Here are the Stella's for the past year:

7TH PLACE :
Kathleen Robertson of Austin, Texas was awarded $80,000 by a jury after breaking her ankle tripping over a toddler who was running inside a furniture store. The store owners were understandably surprised by the verdict, considering the running toddler was her own son.

6TH PLACE :
Carl Truman, 19, of Los Angeles, California won $74,000 plus medical expenses when his neighbor ran over his hand with a Honda Accord. Truman apparently didn't notice there was someone at the wheel of the car when he was trying to steal his neighbor's hubcaps.

5TH PLACE :
Terrence Dickson, of Bristol, Pennsylvania , was leaving a house he had just burglarized by way of the garage. Unfortunately for Dickson, the automatic garage door opener malfunctioned and he could not get the garage door to open. Worse, he couldn't re-enter the house because the door connecting the garage to the house locked when Dickson pulled it shut. Forced to sit for eight days on a case of Pepsi and a large bag of dry dog food, he sued the homeowner's insurance company claiming undue mental anguish. Amazingly, the jury said the insurance company must pay Dickson $500,000 for his anguish.

4TH PLACE :
Jerry Williams, of Little Rock, Arkansas, garnered 4th Place in the Stella's when he was awarded $14,500 plus medical expenses after being bitten on the butt by his next door neighbor's beagle - even though the beagle was on a chain in its owner's fenced yard. Williams did not get as much as he asked for because the jury believed the beagle might have been provoked at the time of the butt bite because Williams had climbed over the fence into the yard and repeatedly shot the dog with a pellet gun.

3RD PLACE :
Third place goes to Amber Carson of Lancaster, Pennsylvania because a jury ordered a Philadelphia restaurant to pay her $113,500 after she slipped on a spilled soft drink and broke her tailbone. The reason the soft drink was on the floor: Ms. Carson had thrown it at her boyfriend 30 seconds earlier during an argument.

2ND PLACE :
Kara Walton, of Claymont, Delaware sued the owner of a night club in a nearby city because she fell from the bathroom window to the floor, knocking out her two front teeth. Even though Ms. Walton was trying to sneak through the ladies room window to avoid paying the $3.50 cover charge, the jury said the night club had to pay her $12,000 plus dental expenses.

1ST PLACE :
This year's runaway First Place Stella Award winner was Mrs. Merv Grazinski, of Oklahoma City, Oklahoma, who purchased a new 32-foot Winnebago motor home. On her first trip home from an OU football game, having driven onto the freeway, she set the cruise control at 70 mph and calmly left the driver's seat to go to the back of the Winnebago to make herself a sandwich.. Not surprisingly, the motor home left the free way, crashed and overturned. Also not surprisingly, Mrs. Grazinski sued Winnebago for not putting in the owner's manual that she couldn't actually leave the driver's seat while the cruise control was set. The Oklahoma jury awarded her $1,750,000 PLUS a new motor home. Winnebago actually changed their manuals as a result of this suit, just in case Mrs. Grazinski has any relatives who might also buy a motor home.

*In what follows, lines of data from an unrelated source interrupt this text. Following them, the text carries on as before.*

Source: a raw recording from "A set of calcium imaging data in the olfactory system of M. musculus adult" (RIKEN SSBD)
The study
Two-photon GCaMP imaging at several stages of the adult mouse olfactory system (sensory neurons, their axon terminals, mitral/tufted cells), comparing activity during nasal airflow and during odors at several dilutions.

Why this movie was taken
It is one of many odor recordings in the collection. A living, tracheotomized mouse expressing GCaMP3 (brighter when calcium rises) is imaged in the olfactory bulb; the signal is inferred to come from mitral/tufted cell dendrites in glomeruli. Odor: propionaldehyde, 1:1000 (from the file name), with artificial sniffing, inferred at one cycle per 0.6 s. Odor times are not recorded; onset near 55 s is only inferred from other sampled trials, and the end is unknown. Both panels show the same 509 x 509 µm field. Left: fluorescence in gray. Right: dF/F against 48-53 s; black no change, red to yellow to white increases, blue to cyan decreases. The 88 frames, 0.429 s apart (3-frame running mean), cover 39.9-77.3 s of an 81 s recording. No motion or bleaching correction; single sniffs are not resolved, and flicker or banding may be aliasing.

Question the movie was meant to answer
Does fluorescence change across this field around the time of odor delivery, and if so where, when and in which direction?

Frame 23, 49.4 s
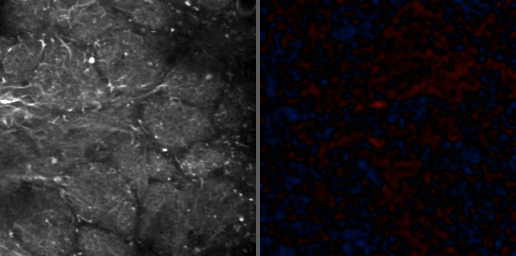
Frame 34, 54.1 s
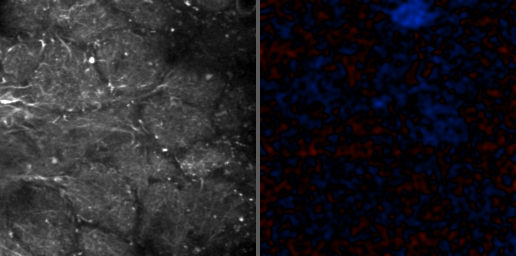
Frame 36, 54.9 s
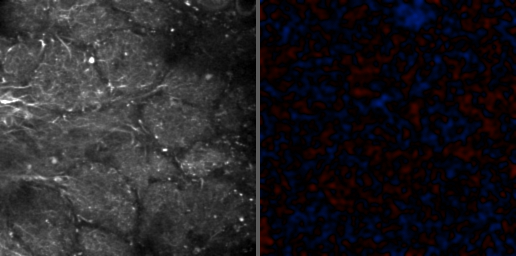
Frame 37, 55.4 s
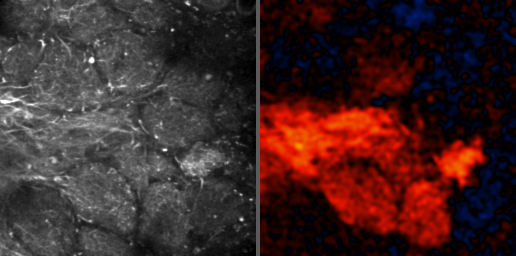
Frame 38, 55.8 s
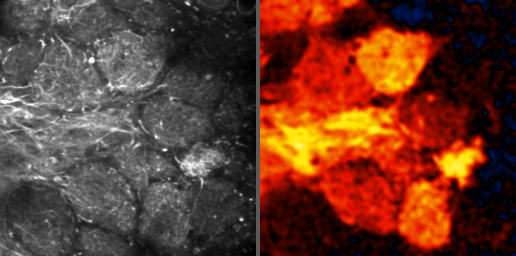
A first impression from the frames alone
One small neuronal process has its own calcium history before, during and long after the odor. Frames: a spot at the same relative place in the close-ups rises briefly at 49.4 s (about +13%). It is low from 53.7 to 54.9 s (about -11%), when the dip runs as a tail toward the middle hot spot. It stands out from the surrounding neuropil only by about 61 s, holds through the 67-68 s collapse, re-brightens near 75-76 s and is still raised at 77.3 s. The earlier notes treated the pre-odor streak, the pre-odor dip and the late spot separately. Their shared position suggests one process. Inference: it may be the dendrite of a single tufted or juxtaglomerular cell with slow calcium, plateau-like firing or input from outside the field. The dip's shape also suggests the upper and middle spots are physically connected, so their later difference could be compartmental calcium within one cell rather than two cells.

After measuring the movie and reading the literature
A small neuron piece ramps slowly, outlasts odor
In three recordings of one field in a mouse's olfactory bulb, a spot about 20 micrometres long flickered irregularly before odor, took one to three seconds longer than the tissue around it to reach half its odor response, and stayed bright after that tissue had dimmed; before odor it flickered in step with a spot about 75 micrometres away, and not consistently with the nearby bright fibre it seemed to belong to.

What cannot be tested comes first: there is no depth stack, sparse label, blank trial or other odor, so that this is a single cell, and why it behaves so, remain inferences. The sample is one spot in one field, in three trials.

The first reader proposed that an early bump, a pre-odor dip and a late bright spot belong to one process. They share one place: all three peak at the same pixel, and the bump is the strongest local rise in the field at that moment. Registration does not remove it. The dip cannot be separated from slow drift, and its tail toward the middle hot spot is noise.

The two sister trials show what is characteristic. In 3 of 3 the spot flickers before odor about twice or more as strongly as equally bright tissue, at different moments each time, although after strict regression one trial sits only at the 99th percentile. In 3 of 3 it climbs slowly. It starts within a second of its surround but reaches half-height 1.6 to 2.5 s after the mid-left neuropil. It holds through the collapse near 68 s and is still 24 to 56% up at 77 s. The slow climb explains why it stands out only near 61 s. The 76 s re-brightening occurs in 1 of 3 trials.

The suggested link to the lower fibre spots is not supported: pooled pre-odor correlations are near zero and both spots rise sooner, though weak coupling to the lower streak in two trials is not excluded. The spot instead follows a small curved structure about 75 um away. Chosen from two trials and tested in the third, the link holds at r 0.52 to 0.68 and survives the other panel and non-overlapping frames, but 5 of 250 random seeds did as well. One cell crossing the plane twice is slightly favoured over two cells of one glomerular module.

None of this is new in kind. Juxtaglomerular cells fire spontaneously (PMC3578271) and share pre-stimulus fluctuations within a glomerulus (PMC6397951). The nearest paper, PMC4219419, reports slow-rise, slow-decay responses of mitral cells and interneurons to 15 s odors, with tufted cells adapting. Nor is it unique in this field: the twin glomeruli and fibre spots persist too, and parts of the twin glomeruli are both slow and persistent. The source paper could not be read.

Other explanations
1. U and P are different cells of one glomerular module: about 40%. PMC6397951 reports more correlated pre-stimulus fluctuations within a glomerulus. No glomerulus-sized area follows U in the seed map.
2. U, M and L are one process with compartmental calcium (reader's idea): about 12%. Against: pooled, filtered pre-odor r with M -0.09, L -0.10 (null 95% 0.36); tail is noise; M and L half-rise 0.9-2.0 s before U. For: unfiltered r with M is 0.33 in trial 9 (-0.17, -0.18 in the others) and with L 0.06/0.33/0.30, so weak coupling to L is not excluded. Decay constants 12.5/6.6/8.8 s for U, 4.9-6.9 for M and L, nearly overlapping in trial 9. M and L are weakly linked late (0.48; null 95/99% 0.41/0.51).
3. Motion or focus: about 5%. In-plane shift SD at most 0.11 px, frame similarity r 0.01-0.19 with U. Against: a bright spot beside U correlates 0.43/-0.12/0.32 with it, regression lowers U's SD to 3.3% in trial 7 with one model, and axial motion is unmeasured.
4. Noise or selection: under 3% for the late signal (3 of 3); about 10% for flicker and partner, and more for any single small bump.
5. Sniff aliasing: 0.6 s cycles at 2.33 Hz give about 1.5 s (calculation), unlike the irregular bumps. Aliased heartbeat is not excluded.
Percentages are not exclusive: 1 and 2 concern different links.

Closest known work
NEAREST: PMC4219419 (opened, passages): tufted, mitral and glomerular-layer interneurons under 15 s odors; slow-rise, slow-decay and persistently growing responses in mitral cells and interneurons, tufted cells mostly adapting. Same: slow climb under long odor. Left as new: one spot that also flickers before odor with a distant partner, and outlasts its local neuropil, in three trials of one field.
PMC6397951 (opened, passages): juxtaglomerular cells with occasional pre-stimulus transients, more correlated within a glomerulus; slow-rising and persistent glomeruli. Same: spontaneous events, shared fluctuations, late signal. Differs: GCaMP6f somata, short odors, no U/P pair.
PMC3578271 (opened, passages): about 90% of odor-responsive juxtaglomerular neurons fire without odor. Differs: dye loading, 2 s pulses.
PMC6597857 (opened, passages): artificial inhalation; prolonged excitation in some mitral/tufted cells, often longer than the 4 s between sniffs. Differs: single inhalations.
PMC3166066, PMC12044044 (not opened, abstracts only): spontaneous bulb activity; long-lasting excitation involving CCK tufted cells.

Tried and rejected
Rhythmic firing: lag-window autocorrelation significant in 1 of 3 trials (p about 0.001; others 0.83, 0.91); rejected as general.
Trial-locked pre-odor events: cross-trial r near zero.
Dip tail as a connection: noise.
Late raw correlations among U, M, L and twin glomeruli (0.75-0.98): all fall together, so uninformative.
Persistence unique to U: rejected. 5 clusters stay above 40% near 70-73 s in 3 of 3 trials: U, M, L, the twin-glomeruli area and a lower-left spot.
Slow rise unique to U: rejected as stated. Top-edge regions and, in trial 7, a lower-left glomerulus are also slow; U was not among the 5 largest slow clusters in trial 7, and 4.6% of responding pixels there are as late. Slow AND persistent in 3 of 3 gives 4 clusters: U and 3 on the right edge of the twin glomeruli.
Lag of P versus U: 0 or -1 frame, unresolvable.
Production by processing: the 3-frame mean acts on every pixel alike, every-third-frame samples keep the U-P link, and the right panel agrees, though it derives from the same recording. The 48-53 s baseline contains the bump and makes the dip look deeper. Compression and the unsubtracted offset make absolute percentages approximate.

Self-indulgence and greed have swept through the nation at lightning speed over the last few decades, making frivolous lawsuits a part of their growing compensation culture that promotes the idea that individuals deserve outrageously large settlements for sometimes ridiculous injuries inflicted upon them, often times from their own actions. People everywhere are coming out to join in the feeding frenzy of draining corporations and small businesses out of much needed funds, making it more economical for large and small businesses to simply grant out-of-court settlements rather then fight frivolous lawsuits in a long, costly court battle that could take years to solve, and millions of dollars. They also bog down the already-overwhelmed legal system and prevent legitimate cases from being addressed promptly. It would be a nice turn of events to see a nation work things out the old fashioned way, and prevent the sue happy people turning lawsuits into lottery tickets.